Let's see. How are we gonna spin this disaster in the pool? We could try denial and blame shifting, I guess. Something like: "Yeah, well, Americans just buy their gold medals by the truckload and the Russians have still got those secret KGB drug labs and the French are sending coded messages in all those French language announcements we keep hearing and . . . and . . . "
But what the hell. They all jumped in the pool and swam up and down really fast. End of story.
The unbeatable Australian men's 100-metre relay team just proved themselves to be eminently beatable, after all, by jumping in the same pool and swimming up and down slightly less fast than normal.
James "the Missile" Magnussen seems to be copping the worst of the blame – and not just because he has the most convenient nickname for overworked headline writers ("The Missile hits home", "The Missile fizzles", "The Missile self destructs").
He's copping it because he hopped in the pool first and swam up and down in a personal least best time that left his teammates splashing about ineffectually to catch up.
But he's also copping it because we, the media, and we, the world's second most obese nation, had unrealistic expectations. And he's copping it because the harshest critic Magnussen has is the same hapless dud who jumped in the pool first and swam up and down – himself.
For a nation of fatties and couch potatoes – really, we are, there are statistics to prove it – we're mighty quick to judge, aren't we?

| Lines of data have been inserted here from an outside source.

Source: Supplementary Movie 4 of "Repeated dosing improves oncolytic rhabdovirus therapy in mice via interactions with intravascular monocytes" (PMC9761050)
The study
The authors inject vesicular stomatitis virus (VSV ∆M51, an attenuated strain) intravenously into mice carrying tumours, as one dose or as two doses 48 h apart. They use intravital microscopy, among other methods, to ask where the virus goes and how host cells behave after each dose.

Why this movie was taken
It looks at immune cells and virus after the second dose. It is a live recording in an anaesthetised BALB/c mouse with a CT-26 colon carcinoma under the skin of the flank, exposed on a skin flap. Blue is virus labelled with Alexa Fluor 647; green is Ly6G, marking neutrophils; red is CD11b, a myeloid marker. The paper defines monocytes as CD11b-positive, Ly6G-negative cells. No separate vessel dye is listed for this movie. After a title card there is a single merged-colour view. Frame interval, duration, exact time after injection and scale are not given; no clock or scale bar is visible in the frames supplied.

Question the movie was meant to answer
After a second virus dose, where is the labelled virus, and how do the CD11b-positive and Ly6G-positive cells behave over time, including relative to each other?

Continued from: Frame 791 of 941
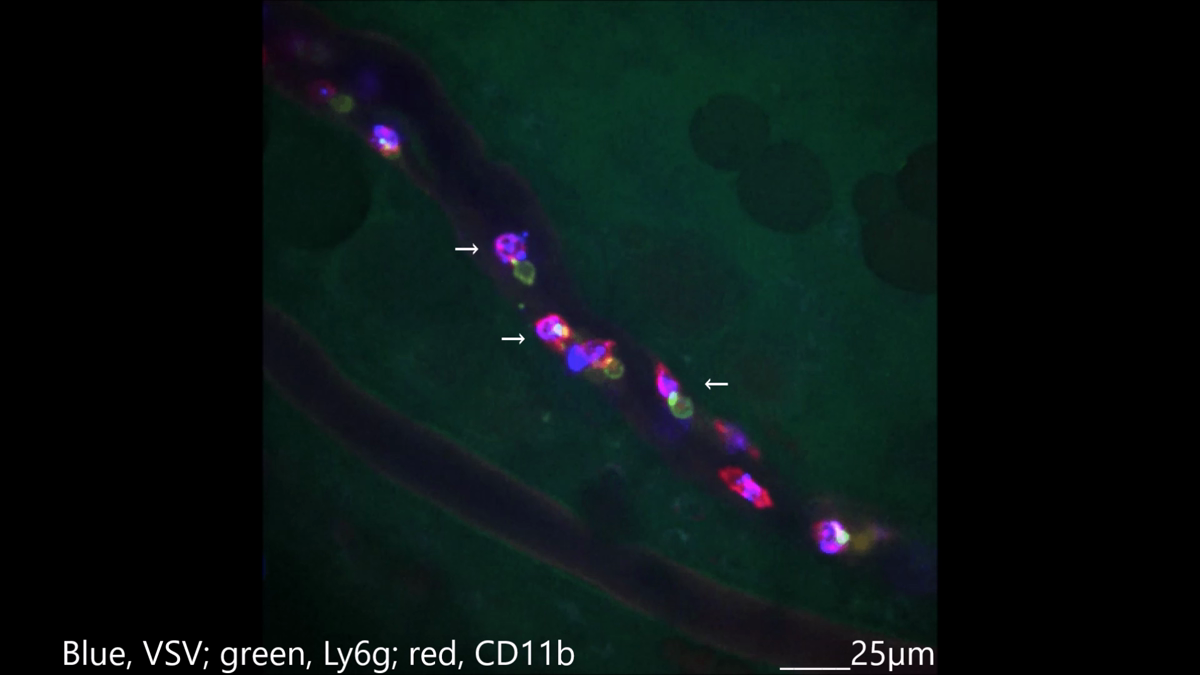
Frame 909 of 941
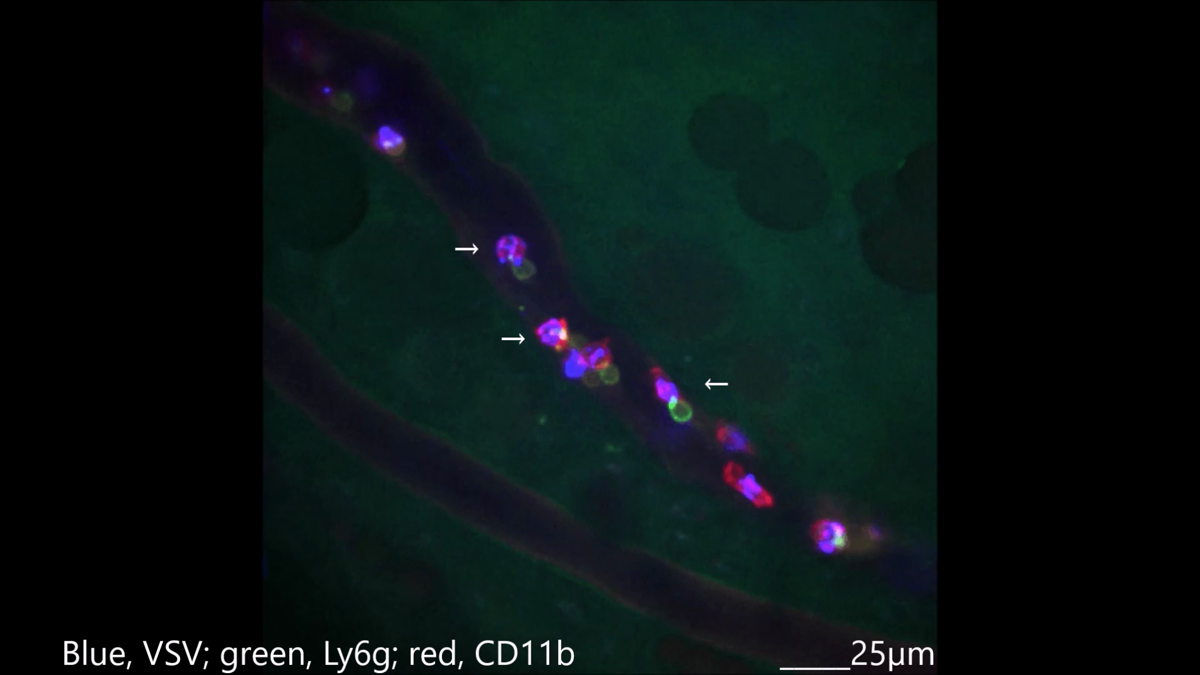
The virus-labelled CD11b-positive cells and their neutrophils stay paired in all three arrowed groups. No anchor leaves and no exchange of partners is clear, so adhesion here is more stable than in the first field. This is despite continuing traffic: elongated Ly6G-positive cells flash through the upstream lumen several times and virus-label streaks pass beside the anchors, none of them retained.

Stable contact still allows movement. In the cluster just below the middle arrow, one neutrophil is lost from view against its CD11b-positive neighbour, then two rims lie side by side beneath it. A second faint rim was already there, so shifting or refocusing explains this better than capture of a new cell. Between the middle arrowed cell and that cluster, where a thin strand had linked them, a dim rim carrying Ly6G and CD11b signal rounds into view and stays, probably a neutrophil bridging the two. In the right-hand group, Ly6G remains concentrated at the join with the virus-bearing cell even as the neutrophil rounds up; a membrane tether, a polarised neutrophil rear or transferred membrane could produce this.

The downstream spindle opens again into CD11b-rich ends around a virus-labelled centre, so my one-cell reading is uncertain. Virus label otherwise stays with its cells, with no clear handover to neutrophils.

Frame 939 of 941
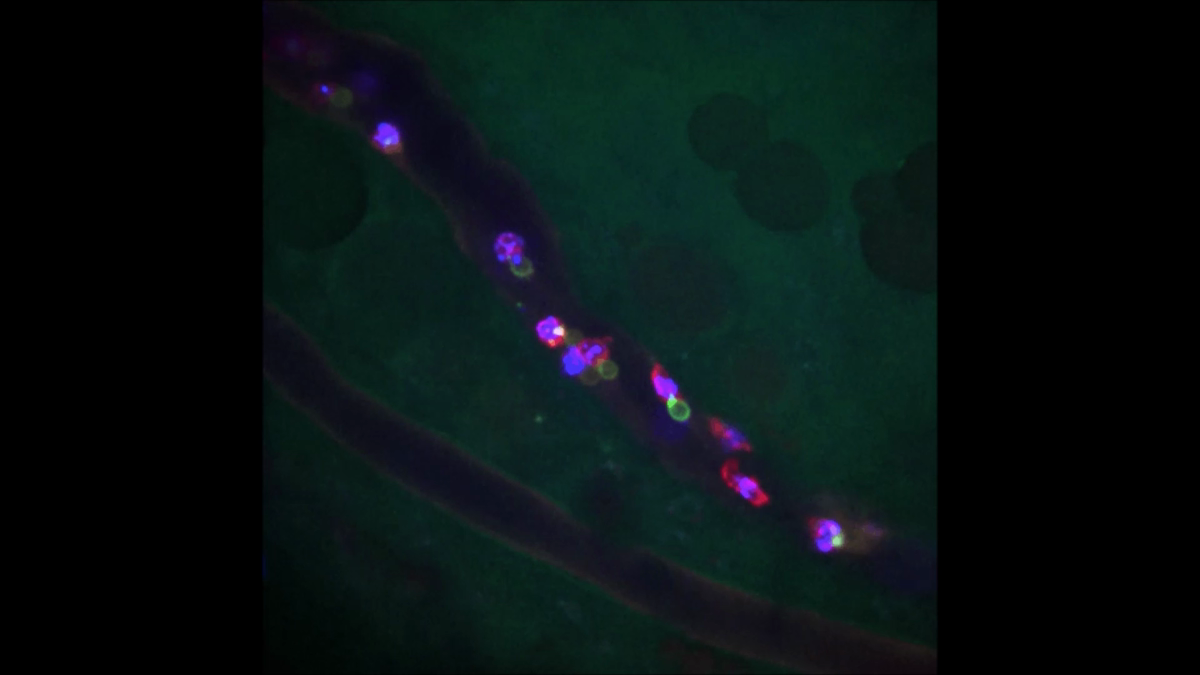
The virus-labelled CD11b-positive cells hold their neutrophils to the end of the recording, with no partner lost or exchanged in the three arrowed groups. Blood still flows past them: virus-label streaks appear upstream at two moments and once beside the downstream spindle, and none is seen to be retained. These are probably fast-moving virus aggregates or virus-bearing platelets or cells, so label still circulates after much of it has settled on adherent cells.

The anchors stay put but remain active. The right-hand one extends its CD11b-rich end along the wall, away from its neutrophil, and the spindle's looped end opens into a hook while its virus-labelled body stays in place. This favours one cell reshaping by actin-driven protrusion, although overlap is not excluded.

Virus stays mainly with the CD11b-positive cells, and the compact Ly6G-virus spots persist without visible transfer to neutrophils. The movie supports durable intravascular pairing, but not its cause, its real duration or its effect on infection.

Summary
After a second VSV ∆M51 dose, CD11b-positive, Ly6G-negative cells, monocytes by the paper's definition, adhere inside tumour vessels carrying virus label and act as anchors that neutrophils join. In the first field (frames 151-671), apparently one winding vessel, most virus-labelled anchors hold their places along the wall while neutrophils behave in several ways. Some stay in the upper cluster of the narrower limb, one on a thin strand (frames 427-667). Others roll past in groups, pause or detach. One released by the wider limb's upper group (by frame 253) is caught by the next cluster down (frame 295); another detaches near frame 619, reaches that cluster and moves on.

In the second field (frames 673-941), three arrowed groups keep their neutrophils without clear exchange, although passing cells and virus streaks show that blood still flows. The anchors reshape without leaving. Integrin adhesion to endothelium and selectin-PSGL-1 bonds or membrane tethers between leukocytes would explain this mixture, but the only adhesion molecule labelled, CD11b, serves as a cell marker. Frame numbers give order only, not real duration.

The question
The movie answers this partly. Virus label lies mainly on or in adherent CD11b-positive cells, with brief streaks in the lumen (frames 265, 277, 429, 721, 871, 927). Several of these cells keep neutrophils throughout the recorded sequences, about 85 successive images in each field: the first shows stable and changing partnerships, the second the most stable pairs. Dark or hazy lumens and passing cells support an intravascular position.

Virus label does not guarantee pairing: the lone cell in the first field gains neutrophils only briefly. The movie cannot give contact times, separate bound from ingested virus, show infection, or show that a second dose caused the pairing. The paper's first-dose movie shows virus spots on vessel walls and with a neutrophil, but without CD11b label, so it is not a matched control.

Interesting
Neutrophils sometimes remain on thin strands or in rows downstream of an anchor (frames 391-667). Membrane tethers may let one adherent cell hold several others against flow. The clearest strand, roughly 7-10 µm, lies within the 2-30 µm measured for tethers of mouse neutrophils rolling on P-selectin in a flow chamber (PMC4928115); its nature is still uncertain. Membrane dye, platelet labelling and acute PSGL-1, P-selectin or CD11b blockade would test this.

Compact spots share Ly6G and virus signal where CD11b-positive cells meet neutrophils (frames 673-941). They could be transferred neutrophil membrane, shared virus or a polarised neutrophil surface; stacked cells remain possible, so confidence is low. Fast z-stacks, neutrophils with a genetic membrane reporter, and electron microscopy could separate these.

Adherent leukocytes line one vessel while its neighbour shows none (frames 673-941). The neighbour carries flow, since a virus streak passes at frame 721, but no leukocyte is clearly seen passing there. Endothelial identity or activation, or a smaller supply of leukocytes, could explain the difference, and I cannot choose between them. Staining for P-selectin, ICAM-1 and venule or arteriole markers, with measured flow and leukocyte counts before virus, would test it.

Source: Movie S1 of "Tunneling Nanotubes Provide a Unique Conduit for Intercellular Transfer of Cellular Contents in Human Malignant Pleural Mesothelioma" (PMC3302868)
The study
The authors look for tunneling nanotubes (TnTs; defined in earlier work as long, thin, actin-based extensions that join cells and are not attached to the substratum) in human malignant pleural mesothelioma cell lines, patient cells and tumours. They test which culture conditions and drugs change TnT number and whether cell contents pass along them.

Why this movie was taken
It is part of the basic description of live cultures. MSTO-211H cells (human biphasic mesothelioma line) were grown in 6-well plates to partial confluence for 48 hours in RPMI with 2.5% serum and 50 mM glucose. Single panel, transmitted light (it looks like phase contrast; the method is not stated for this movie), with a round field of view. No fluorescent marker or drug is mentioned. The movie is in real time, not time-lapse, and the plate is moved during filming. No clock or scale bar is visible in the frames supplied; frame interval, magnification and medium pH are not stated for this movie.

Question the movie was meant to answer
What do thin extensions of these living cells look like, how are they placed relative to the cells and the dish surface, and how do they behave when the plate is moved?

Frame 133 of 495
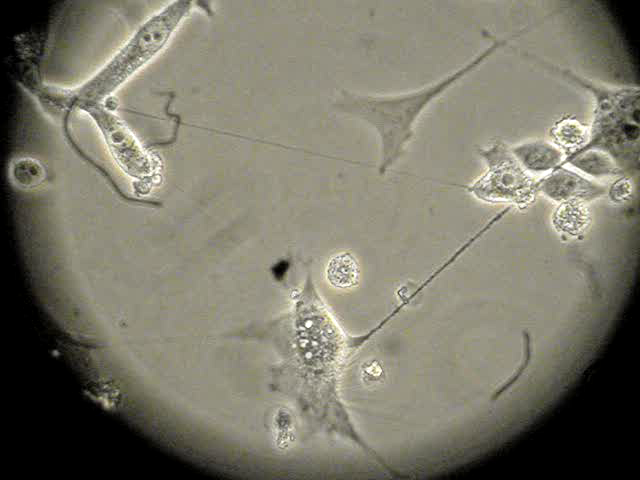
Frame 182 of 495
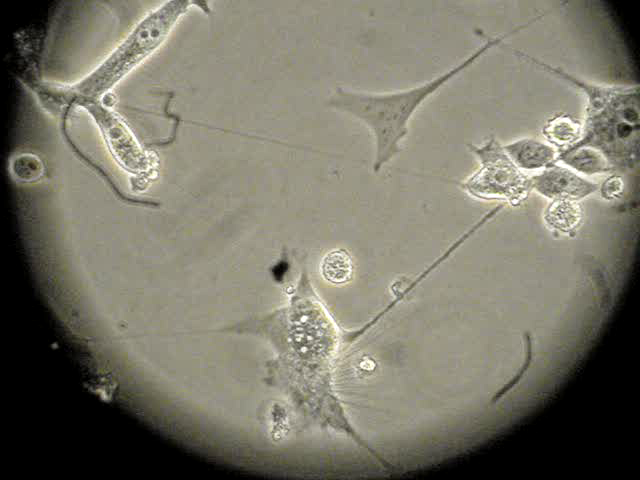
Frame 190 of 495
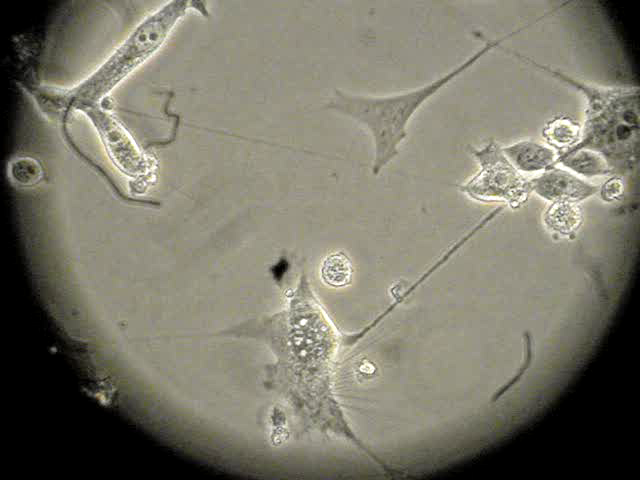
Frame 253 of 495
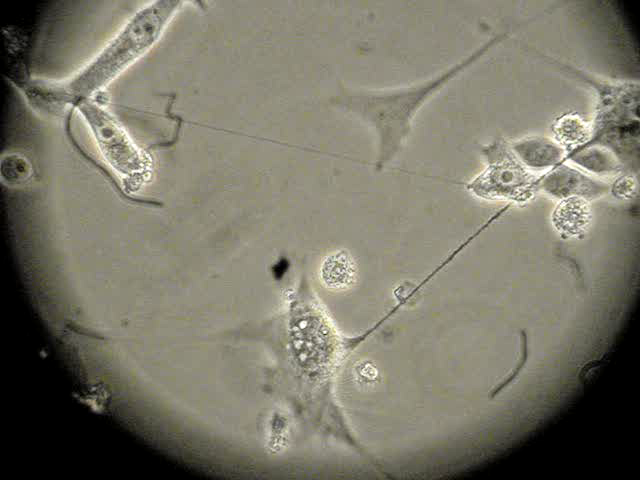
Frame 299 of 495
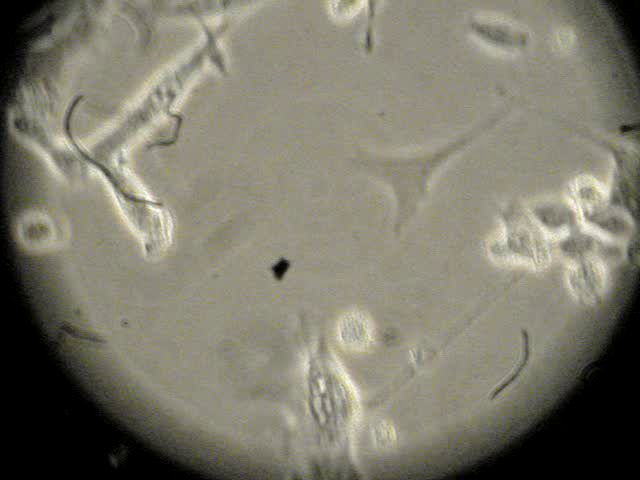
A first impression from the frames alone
The thicker bridge seems to pass over nearer neighbours and reach a more distant cell. At higher focus (frames 226-282) and again at 381-395, the bridge does not stop at the first cell it meets. A dark line continues in the same direction between and over the small cluster cells to the large flat cell. If this is one structure, the cells are joined past nearer neighbours, and the connection cannot be read from which cells are adjacent. The alignment is seen. That it is one membrane-bound strand is inference, because cell borders could supply part of the line.

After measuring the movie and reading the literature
Long cell bridge seems to pass nearer neighbours
In one live mesothelioma culture a thin raised bridge appears to run on over a small cluster of cells to a large flat cell behind them, an arrangement the paper already describes in its figures and which a second movie shows more clearly.

What cannot be settled comes first. Whether this is one membrane-bound strand, and which cell is its partner, needs a z-stack or a dye transfer; a transmitted-light clip offers neither.

Cells of this mesothelioma line are joined by long bridges that hang above the dish. The first reader noticed that the thicker bridge in Movie S1 does not seem to stop at the first cell it meets, and that a dark line goes on across a small cluster to a large flat cell.

The aligned line is real. It is present at several plate positions and keeps its place among the cells when the plate moves. It turns from the free bridge by only about 3 degrees, has a similar width, and broadens where it meets the flat cell. I divided the course beyond the free bridge into five pieces. Three of the five are dark lines in 43 of 43 higher-focus frames and fade with the bridge at low focus; at most 1 of 150 random segments matches any of them in both contrast and focus response. The most telling piece crosses a bright halo between two small cells, which none of the 150 matched. Neighbouring borders stay bright.

Two pieces speak against a simple reading. One, between small cells, fails in all 43 frames: there the line cannot be told from a cell edge. The other, at the blebbing edge of the angular cell, is not resolved, scoring 20.7 on the path and 16.7 beside it. Focus correlation alone is also weak, since random segments often follow focus. The bridge could therefore end on the angular cell and meet a tapered process of the flat cell. I put one strand at about 65% and two meeting structures at about 27%.

Movie S2, from the same medium, has a better example: one strand followed for 363 px over a flat cell and small cells, straight to 0.8 px, with contrast lost at two halo crossings. That is one of three other movies opened; S3 and S4 do not test it.

The paper states the behaviour. The Fig 1b legend says some nanotubes pass over cells, Fig 1d that a long one passes over adherent cells to connect distant cells, and Fig 3a shows actin in one passing over an adherent cell. Later papers describe such tubes as joining non-adjacent cells. What remains is one further live example, and a practical caution: the first cell a bridge touches need not be its partner.

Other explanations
(1) Two structures meeting on the angular cell (about 27%): the bridge ends there and a tapered process of the flat cell comes from the other side. For: unresolved gap (20.7 on path, 16.7 beside it), slight turn, broadening toward the flat cell. Against: close alignment, similar width in the middle, same focus. It would share the bridge's focus too, so the focus test does not separate it from the best explanation. (2) Cell borders or phase halo (about 5%). For: the 'between' piece is a halo beside a cell edge and fails as a line; 1 of 150 random segments equals the edge piece. Against: no random segment equals the halo crossing or flat-cell end; chosen borders stay bright. (3) Dirt or loose fibre (about 3%). Against: the line keeps its place among the cells after plate moves, while the specks and curved fibres stay fixed in the field by eye. A loose fibre lying on the cells is not fully excluded.

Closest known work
Nearest: PMC3302868 itself (opened), same cell line and same behaviour in Fig 1b, 1d and 3a; what is left as new is only one unnamed live example. PMC4215694 (opened, passages): same group, TnTs carry cargo between connected, non-adjacent cells; crossing over cells not described in passages read. PMC7226329 (opened, passages): review, exchange between connected, non-adjacent cells. PMC7601615 (opened, abstract passage): TNTs connect non-adjacent breast cancer cells. PMC5362504 (opened, one passage): nothing relevant. PMC3460850: not in the open collection.

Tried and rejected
The first focus series gave undefined values for the free bridge and the first cluster piece (search window too narrow); replaced by fixed segments. A flat basal process meant as an opposite-focus control gave contrast near zero throughout and was uninformative. Correlation with focus was rejected as sufficient alone, since random segments reach 0.88 at the 95th percentile. Bridging the gap at the angular cell with a path test was tried and is inconclusive. Template match falls to about 0.64 at low focus, so alignment is poorer there.

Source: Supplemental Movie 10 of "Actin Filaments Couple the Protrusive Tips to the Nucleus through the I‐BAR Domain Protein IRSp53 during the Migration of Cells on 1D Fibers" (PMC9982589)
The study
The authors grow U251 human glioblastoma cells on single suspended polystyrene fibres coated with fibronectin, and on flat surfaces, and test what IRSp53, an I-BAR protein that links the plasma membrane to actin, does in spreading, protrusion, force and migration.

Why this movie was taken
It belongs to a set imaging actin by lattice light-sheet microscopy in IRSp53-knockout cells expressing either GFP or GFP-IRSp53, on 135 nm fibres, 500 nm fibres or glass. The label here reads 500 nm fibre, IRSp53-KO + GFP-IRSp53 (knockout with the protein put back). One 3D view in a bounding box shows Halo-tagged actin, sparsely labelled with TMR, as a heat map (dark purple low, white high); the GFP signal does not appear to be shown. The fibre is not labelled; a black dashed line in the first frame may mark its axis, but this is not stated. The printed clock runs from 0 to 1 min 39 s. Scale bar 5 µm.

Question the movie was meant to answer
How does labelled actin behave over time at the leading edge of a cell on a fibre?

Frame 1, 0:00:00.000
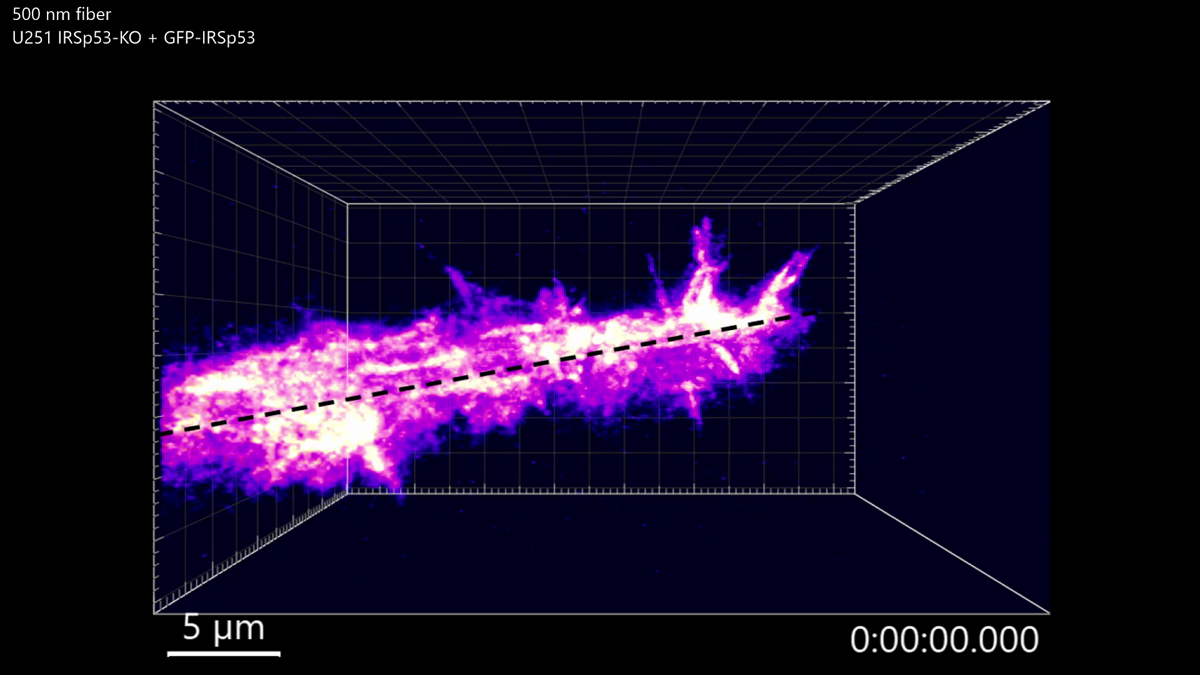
A U251 glioblastoma cell is extending along what is probably the 500 nm fibre, with the dashed line lying along its long axis. The cell pushes its membrane outward by adding actin monomers to filament barbed ends: branched networks drive sheet-like edges, and parallel bundles drive filopodia. In other cells, myosin II and membrane resistance carry this actin rearward. IRSp53 binds membrane through its curved I-BAR domain and, downstream of Cdc42 and Rac, recruits actin regulators such as WAVE, VASP and Eps8 through its SH3 domain. Here the protein has been put back into knockout cells, so the movie asks how actin turns over and moves at the front when membrane and cytoskeleton can be coupled again.

The cell is already polarised: a broad rear region, cut off by the imaged volume, narrows into a protrusion with a blunt, spiky front. Finger-like, filopodium-like projections a few micrometres long leave its sides and tip, and the two largest near the front rise from actin-dense bases, which suggests bundles rooted in the cortical network. Streaks parallel to the axis are probably longitudinal bundles. A dense patch farther back feeds a short lateral spike, possibly an adhesion or contractile site. A single time point cannot show which structures are growing, retracting or flowing.

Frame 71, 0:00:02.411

We're quick to judge Leisel Jones, who could probably swim two or three laps of an Olympic pool in the time it took us to drag our fish-white, beer-bloated carcasses across the width of an inflatable kiddy pool.
We're quick to judge Stephanie Rice, who has trained from dawn to dusk for months with a mangled shoulder, while we couldn't be arsed crawling out of bed in the morning unless it was to inhale an extra large choc-chip muffin and world record-sized milky-cino.
And we're quick to judge James Magnussen because he hopped in a pool and swam up and down a bit too slowly and then had the gall to be visibly pissed off by it. To be a "poor loser". To fall from, ahem, Olympian heights, down into the realm of the merely mortal.
(Not to our level of mortality, of course. He'd have to give up training hundreds of hours a week for that and take on a strenuous program of not doing very much while sitting in front of the TV, eating lamingtons sprinkled with pork rinds.)
Magnussen was right to be shattered and confused and angry. He was beaten fairly by better men on the day but he knew that he could have been so much better, too. Losing gracefully is the preserve of those who have done their best and he didn't. Nowhere near it. If he is to feel that he has earned the time and money spent on him by coaches and teammates, by his sponsors, by us and, most importantly, by himself, he has to get back in that pool and swim his very best.
Maybe he wins, maybe he gets beaten. But he would at least then have earned the right to be a gracious loser.
By the time these Games are over, it might be a lesson we'll all have to take in. Perhaps the expectations weighing so heavily on the swimmers and visible in their faces in post-swim interviews aren't because we all expected them to win every race but because we suspected they might not this time.
It's been a long while since the Olympic torch burned over Sydney. The massive boost to our sporting stocks from that event has passed and we need to let go and move on. Our swimmers, especially the women, have always made us feel more significant than we are.
It's not the fault of Magnussen, or Jones, or any of our athletes when they're beaten by opponents who were simply better than them on the day. They're trying their hardest, even if they're not doing their best.